PROBLEM TO WORK ON — Only text lines belong in the answer: the lines from the first one in the records through the line with "Frame 93, 2946 ms", copied exactly.

### LISTED RECORDS

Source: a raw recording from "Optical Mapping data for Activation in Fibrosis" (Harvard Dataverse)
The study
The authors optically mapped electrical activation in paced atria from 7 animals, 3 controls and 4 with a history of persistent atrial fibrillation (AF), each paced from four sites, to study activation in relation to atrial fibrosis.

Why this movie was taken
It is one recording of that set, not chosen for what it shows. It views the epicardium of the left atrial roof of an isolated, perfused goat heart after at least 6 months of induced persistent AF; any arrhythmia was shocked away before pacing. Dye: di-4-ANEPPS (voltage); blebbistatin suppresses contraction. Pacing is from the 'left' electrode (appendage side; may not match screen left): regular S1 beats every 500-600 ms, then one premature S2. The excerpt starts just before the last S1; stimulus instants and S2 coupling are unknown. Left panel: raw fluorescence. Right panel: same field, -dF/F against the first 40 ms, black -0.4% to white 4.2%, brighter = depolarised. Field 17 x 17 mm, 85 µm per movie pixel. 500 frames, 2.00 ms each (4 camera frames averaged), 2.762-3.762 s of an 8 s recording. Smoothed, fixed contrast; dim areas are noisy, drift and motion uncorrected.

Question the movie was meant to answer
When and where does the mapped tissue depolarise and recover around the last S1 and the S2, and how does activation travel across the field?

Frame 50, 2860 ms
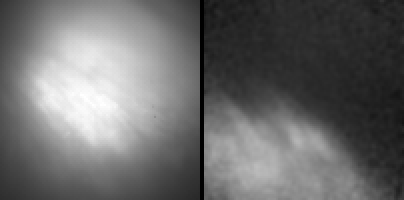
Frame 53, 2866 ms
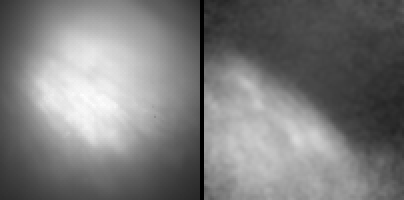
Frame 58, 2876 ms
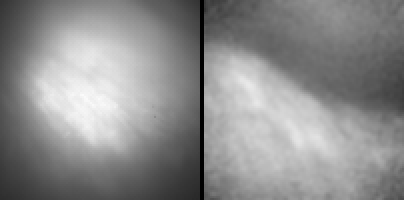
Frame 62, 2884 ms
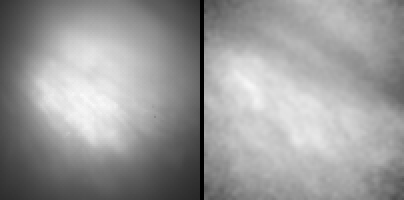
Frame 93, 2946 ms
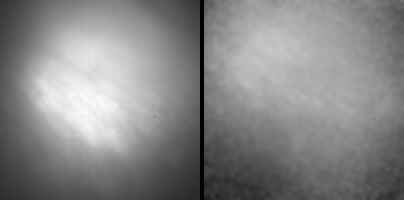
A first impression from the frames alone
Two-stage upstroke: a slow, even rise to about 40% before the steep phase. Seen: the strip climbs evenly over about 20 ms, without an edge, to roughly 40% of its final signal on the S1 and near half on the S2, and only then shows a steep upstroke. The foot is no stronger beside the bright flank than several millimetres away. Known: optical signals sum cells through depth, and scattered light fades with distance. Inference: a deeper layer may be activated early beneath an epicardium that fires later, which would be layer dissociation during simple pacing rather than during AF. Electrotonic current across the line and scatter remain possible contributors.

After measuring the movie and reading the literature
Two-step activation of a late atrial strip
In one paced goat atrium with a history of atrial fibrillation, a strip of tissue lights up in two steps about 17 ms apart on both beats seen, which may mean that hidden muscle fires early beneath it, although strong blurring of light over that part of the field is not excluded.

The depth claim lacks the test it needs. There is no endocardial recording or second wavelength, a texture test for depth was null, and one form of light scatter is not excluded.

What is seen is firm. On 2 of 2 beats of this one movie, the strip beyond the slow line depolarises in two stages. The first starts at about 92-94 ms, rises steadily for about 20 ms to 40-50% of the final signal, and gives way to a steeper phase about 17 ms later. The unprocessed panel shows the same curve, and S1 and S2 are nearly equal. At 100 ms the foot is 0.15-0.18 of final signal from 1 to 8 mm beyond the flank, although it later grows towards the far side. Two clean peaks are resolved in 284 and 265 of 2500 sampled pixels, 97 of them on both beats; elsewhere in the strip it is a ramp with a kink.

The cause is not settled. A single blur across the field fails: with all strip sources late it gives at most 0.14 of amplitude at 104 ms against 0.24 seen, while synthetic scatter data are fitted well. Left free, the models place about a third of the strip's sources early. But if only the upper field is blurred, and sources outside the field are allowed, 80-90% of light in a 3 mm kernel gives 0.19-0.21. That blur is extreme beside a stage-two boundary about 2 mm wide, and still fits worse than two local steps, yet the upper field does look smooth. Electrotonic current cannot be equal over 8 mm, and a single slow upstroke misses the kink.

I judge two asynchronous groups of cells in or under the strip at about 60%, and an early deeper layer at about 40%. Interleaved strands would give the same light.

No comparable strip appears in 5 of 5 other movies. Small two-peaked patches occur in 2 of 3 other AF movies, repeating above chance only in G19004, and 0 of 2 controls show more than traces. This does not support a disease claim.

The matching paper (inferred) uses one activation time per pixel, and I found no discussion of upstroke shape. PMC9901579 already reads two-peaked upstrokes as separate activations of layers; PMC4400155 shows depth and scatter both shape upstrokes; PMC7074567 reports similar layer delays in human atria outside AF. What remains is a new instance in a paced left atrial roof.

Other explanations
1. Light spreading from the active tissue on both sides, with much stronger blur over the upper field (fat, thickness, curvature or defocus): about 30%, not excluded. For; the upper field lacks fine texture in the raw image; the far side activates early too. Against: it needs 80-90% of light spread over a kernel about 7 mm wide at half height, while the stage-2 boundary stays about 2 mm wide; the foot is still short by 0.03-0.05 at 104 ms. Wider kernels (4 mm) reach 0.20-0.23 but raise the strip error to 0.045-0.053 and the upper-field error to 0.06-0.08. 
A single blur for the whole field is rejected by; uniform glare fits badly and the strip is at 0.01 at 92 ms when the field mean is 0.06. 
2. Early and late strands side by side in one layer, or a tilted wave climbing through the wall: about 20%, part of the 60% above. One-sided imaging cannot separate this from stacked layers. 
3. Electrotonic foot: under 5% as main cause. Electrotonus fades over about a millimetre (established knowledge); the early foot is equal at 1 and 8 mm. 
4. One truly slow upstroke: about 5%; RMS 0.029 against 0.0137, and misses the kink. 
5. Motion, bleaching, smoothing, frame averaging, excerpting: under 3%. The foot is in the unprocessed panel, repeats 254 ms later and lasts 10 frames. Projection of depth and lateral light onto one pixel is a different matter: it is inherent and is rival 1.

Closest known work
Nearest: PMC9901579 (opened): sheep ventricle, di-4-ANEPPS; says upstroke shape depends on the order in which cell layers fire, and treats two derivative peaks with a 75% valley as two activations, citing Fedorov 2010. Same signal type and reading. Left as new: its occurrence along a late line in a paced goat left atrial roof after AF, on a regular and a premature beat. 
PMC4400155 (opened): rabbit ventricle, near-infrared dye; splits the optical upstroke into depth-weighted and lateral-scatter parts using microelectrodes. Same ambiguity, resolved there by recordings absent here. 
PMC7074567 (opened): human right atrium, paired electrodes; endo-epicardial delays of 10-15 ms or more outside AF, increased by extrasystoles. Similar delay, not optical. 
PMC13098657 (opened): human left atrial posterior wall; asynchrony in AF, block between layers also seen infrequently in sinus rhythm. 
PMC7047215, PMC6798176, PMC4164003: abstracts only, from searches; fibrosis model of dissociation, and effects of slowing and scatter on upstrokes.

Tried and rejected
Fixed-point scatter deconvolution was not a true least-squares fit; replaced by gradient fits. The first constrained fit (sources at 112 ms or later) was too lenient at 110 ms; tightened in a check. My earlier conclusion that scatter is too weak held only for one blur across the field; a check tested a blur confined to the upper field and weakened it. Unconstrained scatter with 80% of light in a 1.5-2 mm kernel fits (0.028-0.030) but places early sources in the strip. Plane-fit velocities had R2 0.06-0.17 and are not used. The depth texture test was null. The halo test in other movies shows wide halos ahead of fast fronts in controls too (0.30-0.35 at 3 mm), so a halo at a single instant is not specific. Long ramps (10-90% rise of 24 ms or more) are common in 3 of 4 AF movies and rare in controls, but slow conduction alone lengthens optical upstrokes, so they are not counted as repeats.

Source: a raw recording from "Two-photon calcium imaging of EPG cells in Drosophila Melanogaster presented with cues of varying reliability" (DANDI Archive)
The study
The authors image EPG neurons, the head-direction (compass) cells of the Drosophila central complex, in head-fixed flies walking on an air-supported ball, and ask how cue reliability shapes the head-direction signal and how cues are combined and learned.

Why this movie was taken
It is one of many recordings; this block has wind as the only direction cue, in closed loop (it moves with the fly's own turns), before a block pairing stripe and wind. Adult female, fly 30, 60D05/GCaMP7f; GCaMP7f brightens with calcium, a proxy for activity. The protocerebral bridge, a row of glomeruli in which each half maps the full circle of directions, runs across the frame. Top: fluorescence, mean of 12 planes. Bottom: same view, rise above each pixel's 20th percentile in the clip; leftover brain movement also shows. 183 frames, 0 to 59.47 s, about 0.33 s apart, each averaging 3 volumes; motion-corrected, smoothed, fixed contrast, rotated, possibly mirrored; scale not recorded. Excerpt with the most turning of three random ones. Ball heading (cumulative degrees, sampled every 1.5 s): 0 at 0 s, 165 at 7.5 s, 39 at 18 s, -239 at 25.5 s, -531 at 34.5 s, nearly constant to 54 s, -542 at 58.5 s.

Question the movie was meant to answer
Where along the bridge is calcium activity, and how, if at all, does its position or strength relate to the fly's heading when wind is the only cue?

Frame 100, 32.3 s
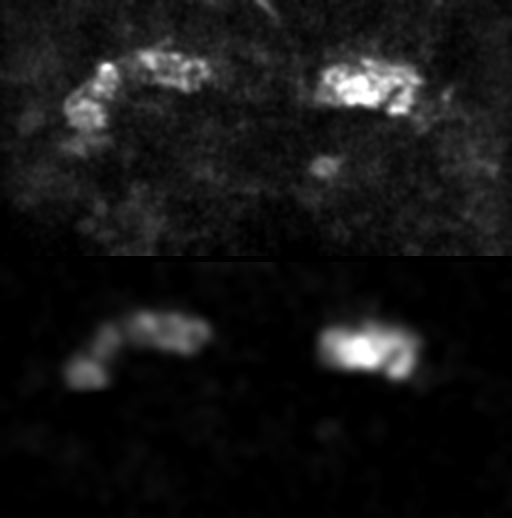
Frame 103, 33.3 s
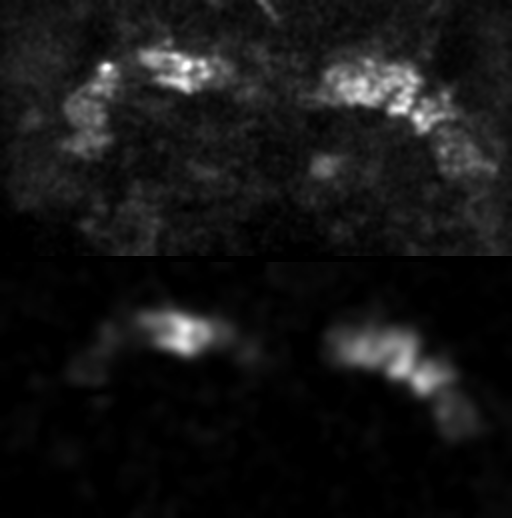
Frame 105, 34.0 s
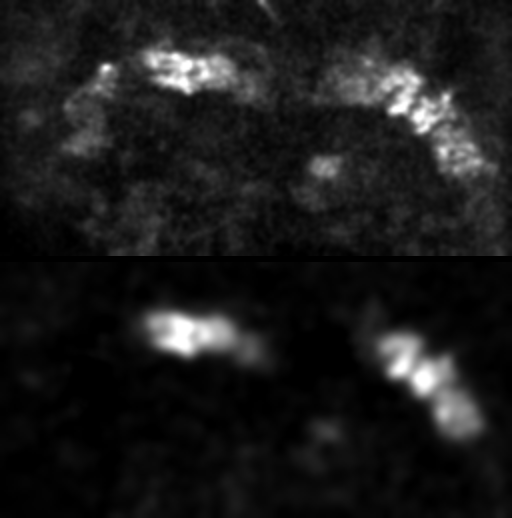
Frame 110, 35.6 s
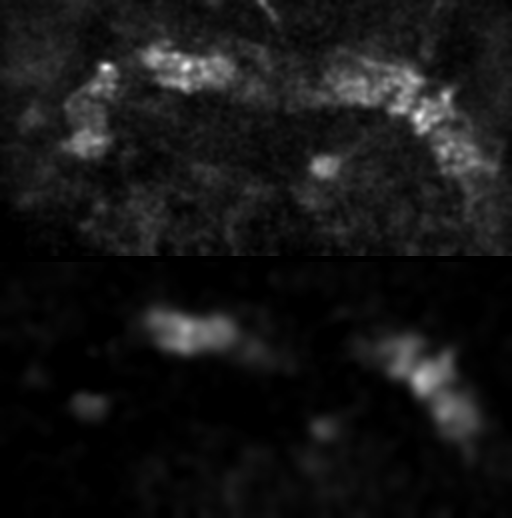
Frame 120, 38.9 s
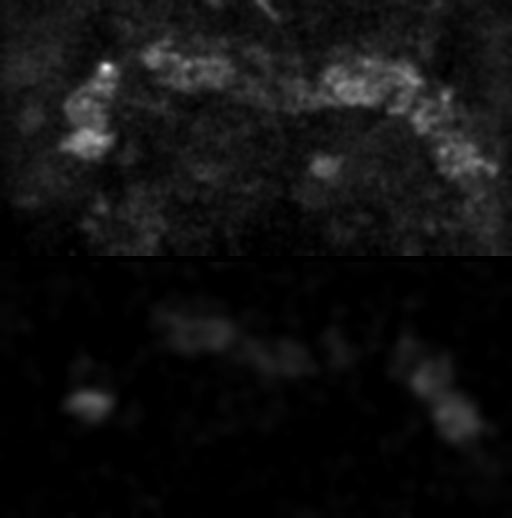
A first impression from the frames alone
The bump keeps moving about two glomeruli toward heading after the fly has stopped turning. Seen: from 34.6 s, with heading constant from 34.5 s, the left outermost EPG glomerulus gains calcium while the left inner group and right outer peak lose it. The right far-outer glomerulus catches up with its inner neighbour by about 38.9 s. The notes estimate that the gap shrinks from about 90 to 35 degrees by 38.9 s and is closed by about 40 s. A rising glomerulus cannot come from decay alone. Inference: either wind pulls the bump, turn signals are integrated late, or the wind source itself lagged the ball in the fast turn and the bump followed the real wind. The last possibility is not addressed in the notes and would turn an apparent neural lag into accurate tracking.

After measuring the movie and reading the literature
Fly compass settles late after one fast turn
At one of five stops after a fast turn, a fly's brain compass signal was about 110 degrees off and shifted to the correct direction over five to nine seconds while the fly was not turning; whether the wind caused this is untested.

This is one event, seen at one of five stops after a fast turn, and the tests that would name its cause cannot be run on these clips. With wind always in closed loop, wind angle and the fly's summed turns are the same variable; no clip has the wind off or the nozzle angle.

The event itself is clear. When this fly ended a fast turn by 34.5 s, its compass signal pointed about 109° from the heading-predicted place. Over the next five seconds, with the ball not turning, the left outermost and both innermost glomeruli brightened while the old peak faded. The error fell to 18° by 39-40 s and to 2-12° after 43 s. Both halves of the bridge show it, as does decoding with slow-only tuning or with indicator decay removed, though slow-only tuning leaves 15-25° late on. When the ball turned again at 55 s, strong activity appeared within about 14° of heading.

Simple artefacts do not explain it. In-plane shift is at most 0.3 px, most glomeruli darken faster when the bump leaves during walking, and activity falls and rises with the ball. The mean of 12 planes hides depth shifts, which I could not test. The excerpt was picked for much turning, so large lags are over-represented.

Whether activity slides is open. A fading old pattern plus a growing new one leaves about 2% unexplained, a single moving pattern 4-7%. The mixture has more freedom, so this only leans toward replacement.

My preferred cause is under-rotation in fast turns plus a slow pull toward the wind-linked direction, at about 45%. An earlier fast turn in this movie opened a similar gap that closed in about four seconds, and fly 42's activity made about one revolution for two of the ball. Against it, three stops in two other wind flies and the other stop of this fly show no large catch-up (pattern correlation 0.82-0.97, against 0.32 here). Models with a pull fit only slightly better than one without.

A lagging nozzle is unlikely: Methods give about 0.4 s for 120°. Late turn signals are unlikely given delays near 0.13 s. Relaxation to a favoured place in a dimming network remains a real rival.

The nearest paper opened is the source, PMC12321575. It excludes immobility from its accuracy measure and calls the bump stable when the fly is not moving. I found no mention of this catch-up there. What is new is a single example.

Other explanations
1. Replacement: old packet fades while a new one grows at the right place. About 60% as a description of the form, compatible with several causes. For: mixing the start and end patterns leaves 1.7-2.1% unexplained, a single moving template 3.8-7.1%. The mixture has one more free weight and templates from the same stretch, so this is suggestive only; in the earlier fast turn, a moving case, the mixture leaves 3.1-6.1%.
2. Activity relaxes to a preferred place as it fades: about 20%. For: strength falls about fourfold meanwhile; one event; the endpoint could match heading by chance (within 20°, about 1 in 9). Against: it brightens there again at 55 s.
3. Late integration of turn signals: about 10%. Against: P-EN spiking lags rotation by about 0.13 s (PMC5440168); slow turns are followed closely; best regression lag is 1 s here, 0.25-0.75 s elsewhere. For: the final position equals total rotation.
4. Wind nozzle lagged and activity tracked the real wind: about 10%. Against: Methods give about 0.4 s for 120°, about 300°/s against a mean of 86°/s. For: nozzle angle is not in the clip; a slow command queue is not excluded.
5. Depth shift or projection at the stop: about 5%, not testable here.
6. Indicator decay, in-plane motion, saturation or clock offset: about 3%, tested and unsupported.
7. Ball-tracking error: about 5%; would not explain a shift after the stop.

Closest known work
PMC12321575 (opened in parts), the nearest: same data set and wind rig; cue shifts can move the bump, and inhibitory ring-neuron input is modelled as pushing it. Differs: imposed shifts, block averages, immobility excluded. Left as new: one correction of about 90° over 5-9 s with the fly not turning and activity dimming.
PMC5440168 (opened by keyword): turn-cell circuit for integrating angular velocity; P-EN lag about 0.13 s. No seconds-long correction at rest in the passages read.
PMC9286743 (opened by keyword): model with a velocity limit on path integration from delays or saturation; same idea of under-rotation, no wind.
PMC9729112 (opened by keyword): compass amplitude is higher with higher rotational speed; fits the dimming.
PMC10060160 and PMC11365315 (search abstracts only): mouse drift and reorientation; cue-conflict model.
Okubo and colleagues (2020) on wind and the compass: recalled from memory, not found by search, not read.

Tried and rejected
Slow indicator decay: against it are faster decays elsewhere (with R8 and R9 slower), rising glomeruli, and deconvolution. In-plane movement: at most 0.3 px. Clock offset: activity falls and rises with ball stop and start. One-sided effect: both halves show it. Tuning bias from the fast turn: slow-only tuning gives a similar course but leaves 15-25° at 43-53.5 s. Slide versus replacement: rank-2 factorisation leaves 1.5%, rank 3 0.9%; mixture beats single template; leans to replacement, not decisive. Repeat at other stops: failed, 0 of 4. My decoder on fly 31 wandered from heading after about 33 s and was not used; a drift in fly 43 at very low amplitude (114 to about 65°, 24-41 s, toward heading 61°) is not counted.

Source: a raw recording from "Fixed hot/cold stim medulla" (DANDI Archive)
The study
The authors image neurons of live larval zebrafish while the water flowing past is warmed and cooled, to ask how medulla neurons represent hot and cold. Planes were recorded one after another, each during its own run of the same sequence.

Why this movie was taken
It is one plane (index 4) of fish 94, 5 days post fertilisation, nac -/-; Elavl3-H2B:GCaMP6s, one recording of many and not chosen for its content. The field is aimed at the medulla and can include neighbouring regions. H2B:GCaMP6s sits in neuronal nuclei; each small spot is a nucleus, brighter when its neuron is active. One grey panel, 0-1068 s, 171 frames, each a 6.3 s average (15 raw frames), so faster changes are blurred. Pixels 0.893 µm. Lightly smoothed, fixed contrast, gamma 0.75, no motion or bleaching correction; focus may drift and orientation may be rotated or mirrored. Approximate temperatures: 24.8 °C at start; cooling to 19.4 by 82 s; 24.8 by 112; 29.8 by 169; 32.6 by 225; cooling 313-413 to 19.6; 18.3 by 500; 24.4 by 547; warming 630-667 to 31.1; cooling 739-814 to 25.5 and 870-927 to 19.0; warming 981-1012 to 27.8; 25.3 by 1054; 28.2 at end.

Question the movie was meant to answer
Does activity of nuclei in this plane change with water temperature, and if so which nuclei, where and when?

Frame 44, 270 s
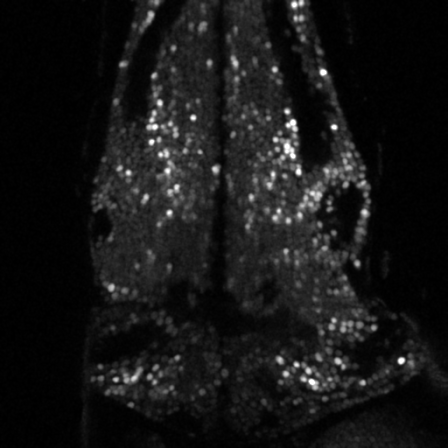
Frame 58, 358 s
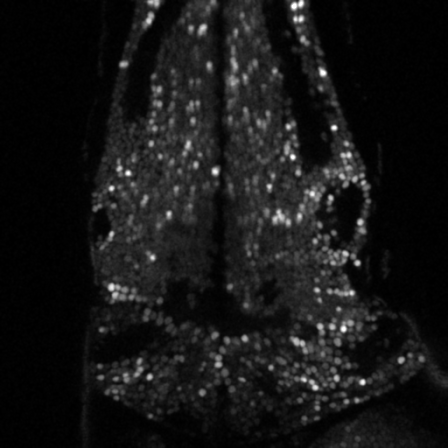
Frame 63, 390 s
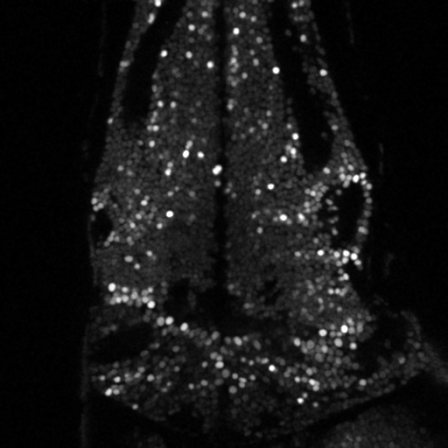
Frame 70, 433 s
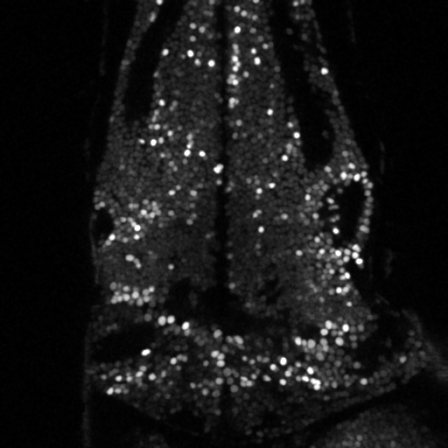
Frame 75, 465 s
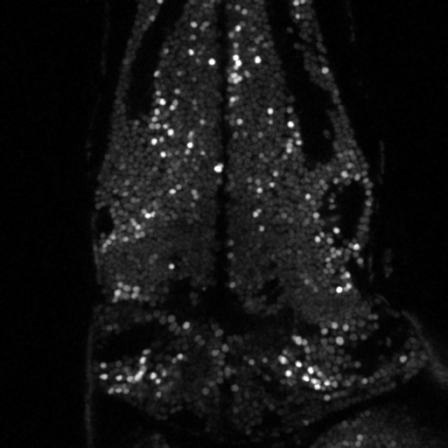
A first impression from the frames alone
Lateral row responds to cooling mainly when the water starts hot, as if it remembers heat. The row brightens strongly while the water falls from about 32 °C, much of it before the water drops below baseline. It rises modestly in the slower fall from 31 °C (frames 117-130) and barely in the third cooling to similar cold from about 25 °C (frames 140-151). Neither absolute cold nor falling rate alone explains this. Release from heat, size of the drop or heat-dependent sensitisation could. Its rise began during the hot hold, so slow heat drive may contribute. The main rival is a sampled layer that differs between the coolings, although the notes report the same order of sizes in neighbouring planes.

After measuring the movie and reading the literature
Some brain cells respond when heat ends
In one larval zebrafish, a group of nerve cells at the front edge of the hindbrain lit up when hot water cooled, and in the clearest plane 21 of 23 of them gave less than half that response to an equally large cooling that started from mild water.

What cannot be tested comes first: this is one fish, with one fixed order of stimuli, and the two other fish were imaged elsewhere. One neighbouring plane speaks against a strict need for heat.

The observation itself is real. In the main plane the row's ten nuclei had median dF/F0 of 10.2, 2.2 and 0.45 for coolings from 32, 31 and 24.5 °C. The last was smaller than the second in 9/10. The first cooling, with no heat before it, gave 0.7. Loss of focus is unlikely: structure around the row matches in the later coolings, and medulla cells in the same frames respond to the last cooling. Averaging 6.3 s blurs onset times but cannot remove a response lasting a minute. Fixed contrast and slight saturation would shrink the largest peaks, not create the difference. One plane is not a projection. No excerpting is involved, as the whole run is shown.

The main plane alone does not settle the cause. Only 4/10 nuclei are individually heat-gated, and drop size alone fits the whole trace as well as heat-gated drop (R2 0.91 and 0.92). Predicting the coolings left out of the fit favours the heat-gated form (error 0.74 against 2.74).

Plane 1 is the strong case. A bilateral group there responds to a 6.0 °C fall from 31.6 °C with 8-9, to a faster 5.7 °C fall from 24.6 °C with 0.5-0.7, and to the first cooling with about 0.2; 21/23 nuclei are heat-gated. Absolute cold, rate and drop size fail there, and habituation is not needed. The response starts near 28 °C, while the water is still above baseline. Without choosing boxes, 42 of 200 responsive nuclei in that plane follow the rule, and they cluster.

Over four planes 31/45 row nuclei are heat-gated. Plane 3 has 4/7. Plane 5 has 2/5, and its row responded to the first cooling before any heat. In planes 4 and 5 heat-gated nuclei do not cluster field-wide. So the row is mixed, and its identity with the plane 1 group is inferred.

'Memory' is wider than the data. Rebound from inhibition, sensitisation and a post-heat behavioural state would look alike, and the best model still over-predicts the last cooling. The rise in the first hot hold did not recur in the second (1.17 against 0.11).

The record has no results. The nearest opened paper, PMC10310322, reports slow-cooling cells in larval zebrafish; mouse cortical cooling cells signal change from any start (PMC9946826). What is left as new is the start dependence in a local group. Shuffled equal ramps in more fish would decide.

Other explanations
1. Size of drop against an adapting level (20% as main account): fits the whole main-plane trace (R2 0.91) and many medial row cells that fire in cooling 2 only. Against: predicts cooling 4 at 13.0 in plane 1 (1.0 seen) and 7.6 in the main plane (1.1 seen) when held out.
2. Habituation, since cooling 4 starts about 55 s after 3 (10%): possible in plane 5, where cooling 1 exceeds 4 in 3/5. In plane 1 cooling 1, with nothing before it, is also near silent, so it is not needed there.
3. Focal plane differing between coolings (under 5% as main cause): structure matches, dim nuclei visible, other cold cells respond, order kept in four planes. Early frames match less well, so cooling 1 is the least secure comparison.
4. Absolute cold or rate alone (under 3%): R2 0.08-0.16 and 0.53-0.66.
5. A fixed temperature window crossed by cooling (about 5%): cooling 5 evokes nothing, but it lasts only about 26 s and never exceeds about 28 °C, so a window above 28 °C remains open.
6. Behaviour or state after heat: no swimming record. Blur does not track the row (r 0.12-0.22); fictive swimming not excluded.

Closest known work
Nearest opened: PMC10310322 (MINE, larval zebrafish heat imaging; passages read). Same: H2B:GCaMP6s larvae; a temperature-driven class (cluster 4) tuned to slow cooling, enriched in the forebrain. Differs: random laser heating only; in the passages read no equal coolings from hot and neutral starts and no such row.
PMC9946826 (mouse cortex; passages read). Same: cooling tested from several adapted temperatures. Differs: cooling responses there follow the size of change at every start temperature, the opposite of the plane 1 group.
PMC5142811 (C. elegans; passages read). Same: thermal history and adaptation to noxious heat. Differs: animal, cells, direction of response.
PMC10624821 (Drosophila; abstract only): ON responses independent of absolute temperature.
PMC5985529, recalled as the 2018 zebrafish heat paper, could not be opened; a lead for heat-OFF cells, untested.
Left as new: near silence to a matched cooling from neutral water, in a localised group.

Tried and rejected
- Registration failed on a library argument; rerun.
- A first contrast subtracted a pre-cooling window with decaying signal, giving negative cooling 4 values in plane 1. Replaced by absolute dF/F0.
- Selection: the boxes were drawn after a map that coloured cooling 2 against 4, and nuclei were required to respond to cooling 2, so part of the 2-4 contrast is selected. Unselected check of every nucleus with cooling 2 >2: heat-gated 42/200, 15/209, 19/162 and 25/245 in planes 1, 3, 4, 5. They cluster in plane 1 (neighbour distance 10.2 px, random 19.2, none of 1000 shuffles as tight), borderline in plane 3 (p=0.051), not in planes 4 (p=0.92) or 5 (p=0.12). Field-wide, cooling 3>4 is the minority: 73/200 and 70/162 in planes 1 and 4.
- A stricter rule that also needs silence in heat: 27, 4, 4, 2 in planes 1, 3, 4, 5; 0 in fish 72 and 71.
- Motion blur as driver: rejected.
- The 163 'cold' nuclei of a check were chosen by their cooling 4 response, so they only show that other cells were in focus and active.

######

OUTPUT —
Source: a raw recording from "Optical Mapping data for Activation in Fibrosis" (Harvard Dataverse)
The study
The authors optically mapped electrical activation in paced atria from 7 animals, 3 controls and 4 with a history of persistent atrial fibrillation (AF), each paced from four sites, to study activation in relation to atrial fibrosis.

Why this movie was taken
It is one recording of that set, not chosen for what it shows. It views the epicardium of the left atrial roof of an isolated, perfused goat heart after at least 6 months of induced persistent AF; any arrhythmia was shocked away before pacing. Dye: di-4-ANEPPS (voltage); blebbistatin suppresses contraction. Pacing is from the 'left' electrode (appendage side; may not match screen left): regular S1 beats every 500-600 ms, then one premature S2. The excerpt starts just before the last S1; stimulus instants and S2 coupling are unknown. Left panel: raw fluorescence. Right panel: same field, -dF/F against the first 40 ms, black -0.4% to white 4.2%, brighter = depolarised. Field 17 x 17 mm, 85 µm per movie pixel. 500 frames, 2.00 ms each (4 camera frames averaged), 2.762-3.762 s of an 8 s recording. Smoothed, fixed contrast; dim areas are noisy, drift and motion uncorrected.

Question the movie was meant to answer
When and where does the mapped tissue depolarise and recover around the last S1 and the S2, and how does activation travel across the field?

Frame 50, 2860 ms
Frame 53, 2866 ms
Frame 58, 2876 ms
Frame 62, 2884 ms
Frame 93, 2946 ms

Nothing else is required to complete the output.